[EXERCISE DIRECTIONS] Repeat only the stretch of lines below that runs from the line with "When and where" through the line with "Frame 1, 0 min", unaltered.
================
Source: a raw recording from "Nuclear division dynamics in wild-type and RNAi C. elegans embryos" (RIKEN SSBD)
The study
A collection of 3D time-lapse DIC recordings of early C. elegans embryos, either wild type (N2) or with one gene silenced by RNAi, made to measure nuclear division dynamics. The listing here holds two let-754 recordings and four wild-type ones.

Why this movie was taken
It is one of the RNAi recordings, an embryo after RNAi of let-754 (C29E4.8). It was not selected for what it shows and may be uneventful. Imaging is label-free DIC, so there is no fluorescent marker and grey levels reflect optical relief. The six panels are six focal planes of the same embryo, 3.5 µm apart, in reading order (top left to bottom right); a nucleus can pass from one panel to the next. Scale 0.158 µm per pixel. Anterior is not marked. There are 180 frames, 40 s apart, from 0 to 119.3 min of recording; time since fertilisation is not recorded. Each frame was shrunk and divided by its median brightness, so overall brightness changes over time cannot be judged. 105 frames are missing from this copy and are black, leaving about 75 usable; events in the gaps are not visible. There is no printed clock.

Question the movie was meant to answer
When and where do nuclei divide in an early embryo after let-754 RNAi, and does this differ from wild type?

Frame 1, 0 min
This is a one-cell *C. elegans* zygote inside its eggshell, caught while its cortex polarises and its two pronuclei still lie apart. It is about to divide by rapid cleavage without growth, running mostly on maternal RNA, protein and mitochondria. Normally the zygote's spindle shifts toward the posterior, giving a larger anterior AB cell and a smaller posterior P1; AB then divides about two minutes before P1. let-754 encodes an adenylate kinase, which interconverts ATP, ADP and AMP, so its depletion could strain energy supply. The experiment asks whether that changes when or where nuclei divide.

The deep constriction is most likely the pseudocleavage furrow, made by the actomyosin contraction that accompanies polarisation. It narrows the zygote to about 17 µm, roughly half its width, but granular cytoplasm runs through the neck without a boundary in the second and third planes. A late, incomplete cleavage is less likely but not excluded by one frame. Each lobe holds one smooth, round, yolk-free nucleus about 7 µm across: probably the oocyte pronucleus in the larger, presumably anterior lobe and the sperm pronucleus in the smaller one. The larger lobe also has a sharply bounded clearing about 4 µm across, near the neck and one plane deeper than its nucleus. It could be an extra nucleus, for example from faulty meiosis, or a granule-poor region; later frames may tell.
================
[ANSWER BOX]
When and where do nuclei divide in an early embryo after let-754 RNAi, and does this differ from wild type?

Frame 1, 0 min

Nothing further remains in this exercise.